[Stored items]
Content starts

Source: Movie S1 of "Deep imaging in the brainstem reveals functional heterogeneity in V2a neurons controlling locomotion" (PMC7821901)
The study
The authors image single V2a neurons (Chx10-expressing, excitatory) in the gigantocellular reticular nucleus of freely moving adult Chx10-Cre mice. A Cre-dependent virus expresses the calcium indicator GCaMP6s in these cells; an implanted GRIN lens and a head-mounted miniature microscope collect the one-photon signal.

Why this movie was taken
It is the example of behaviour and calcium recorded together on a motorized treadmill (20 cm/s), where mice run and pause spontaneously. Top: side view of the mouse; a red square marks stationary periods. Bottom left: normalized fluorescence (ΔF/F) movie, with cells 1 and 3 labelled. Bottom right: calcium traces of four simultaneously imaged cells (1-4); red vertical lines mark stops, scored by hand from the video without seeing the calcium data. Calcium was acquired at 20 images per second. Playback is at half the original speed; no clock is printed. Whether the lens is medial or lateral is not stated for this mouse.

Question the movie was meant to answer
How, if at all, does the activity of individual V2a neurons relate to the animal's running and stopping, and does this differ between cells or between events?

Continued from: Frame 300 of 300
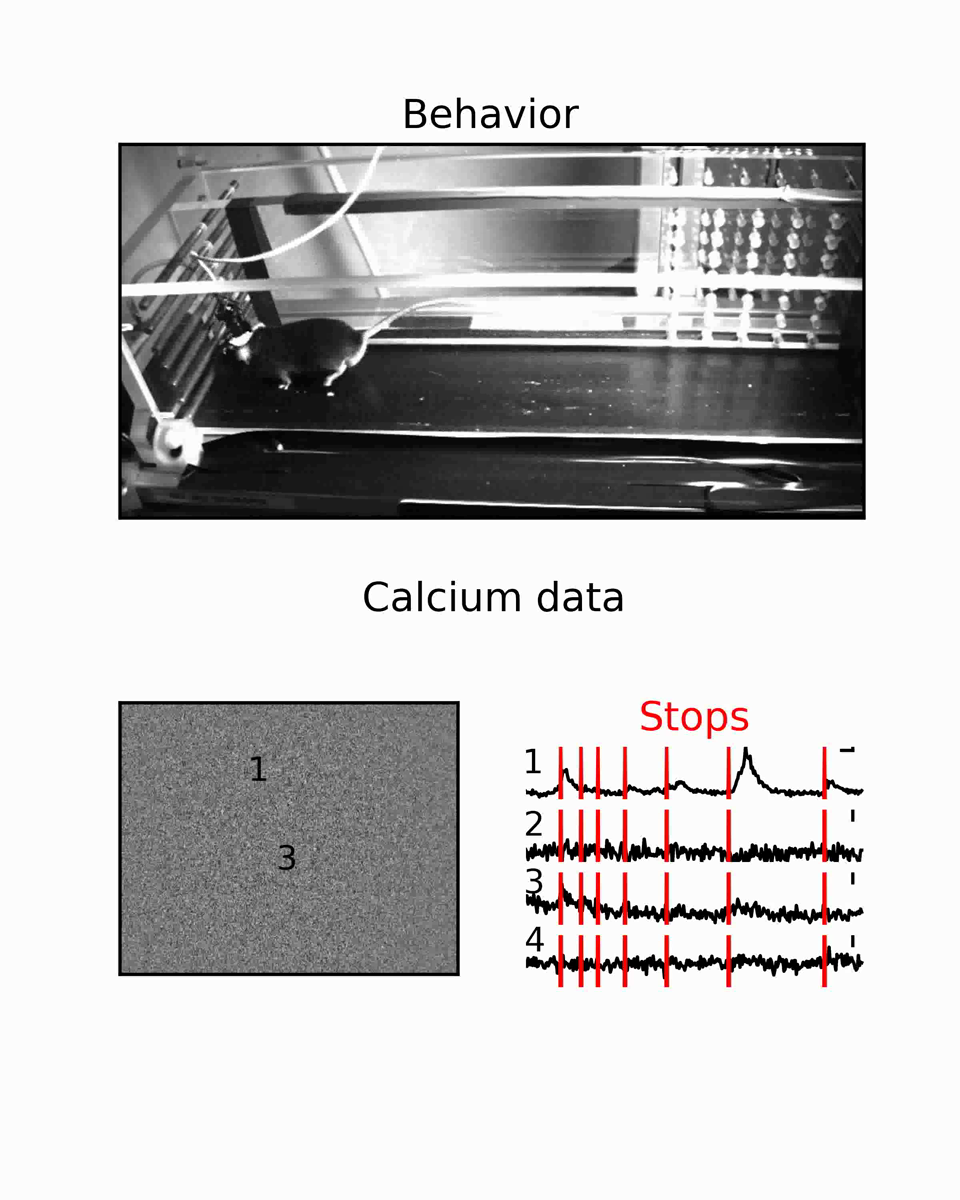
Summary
V2a neurons of the gigantocellular reticular nucleus excite downstream targets, including spinal circuits. In other studies, activating many of them together halts locomotion through inhibition of locomotor circuits [PMC8715053]. With no clock shown, times are frame numbers.

The mouse alternated stepping with seven scored stops, at frames 32, 50, 65, 89, 126, 181 and 266, and one clear unscored halt (137–145). At halts its limbs nearly held their posture while the belt carried it backward. The stationary marker stays on for five frames at every stop, so it marks the onset of a pause and not its length. Limbs stayed still about 5 to 22 frames.

Cell 1 was near baseline during sustained running. It burst at the first stop and was already climbing as that stop was scored. The second and third stops drew no clear response, and the fourth a weak one (about 30% of the first peak). The fifth drew a small immediate rise, followed by a larger one that peaked at 137 as the unscored halt began. The strongest burst started about five frames after the sixth stop, peaked near 197 with a bright local spot, then largely decayed by 218 as stepping resumed. A rise about half the first began with the seventh. Cell 3 rose at the first stop and modestly at the sixth. Cell 4 may have risen at the seventh, and cell 2 showed no consistent response.

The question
Partly answered. Cell 1's calcium is related to stopping and not to stepping or running speed: it rises at the first, fourth, fifth, sixth and seventh stops (frames 35, 93, 127, 197, 272) and at an unscored halt (137), and stays near baseline during vigorous running (82, 240). The relationship differs between events, since cell 1 gives no clear response at the second and third stops (56, 74) and ranges about fivefold among the others. It also differs between cells, because cells 2 and 4 do not share cell 1's bursts and cell 3 joins clearly only at the first stop.

Seven scored stops in one mouse cannot show how common this pattern is. GCaMP6s lag and hand scoring also prevent separating a cause of stopping from a report of it.

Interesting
Cell 1's timing changes between halts. Its calcium climbs before or with the first, fifth and seventh scored stops and within a few frames of the fourth, but only about five frames after the sixth. It might help start some stops and hold others, or simply follow posture. Confidence is moderate for the timing, low for the role. Spike recordings aligned to tracked limb movement would test the order, and brief silencing would test causality.

Cell 1's calcium turns down before the hindlimb swings again in the first, sixth and seventh pauses, having lost about 40% before the first swing in the first and sixth (frames 42 and 204). Withdrawal of a holding signal could permit stepping, but a short burst at stop onset or a report of the pause would look similar. Confidence is moderate for the order, low for the meaning. Prolonging the activity of stop-active V2a neurons should delay restarts if they hold stepping off.

Cell 1 rises into a halt that was not scored (133–145), when the mouse stood with an arched back and lowered head. This shows the cell following the animal's pausing rather than the scoring, or else that posture. Pause length does not set the response, since the first, second and fourth pauses were about equally long. Confidence is moderate that the halt is real, low for what the cell encodes. Pose tracking over many trials, including self-paced walking without a moving belt, could separate these.

Content ends

Work instructions.
Transcribe only, please, the lines from the first line of the records through the line with "Why this movie was taken". Both of those lines are included.

Problem solution.
Source: Movie S1 of "Deep imaging in the brainstem reveals functional heterogeneity in V2a neurons controlling locomotion" (PMC7821901)
The study
The authors image single V2a neurons (Chx10-expressing, excitatory) in the gigantocellular reticular nucleus of freely moving adult Chx10-Cre mice. A Cre-dependent virus expresses the calcium indicator GCaMP6s in these cells; an implanted GRIN lens and a head-mounted miniature microscope collect the one-photon signal.

Why this movie was taken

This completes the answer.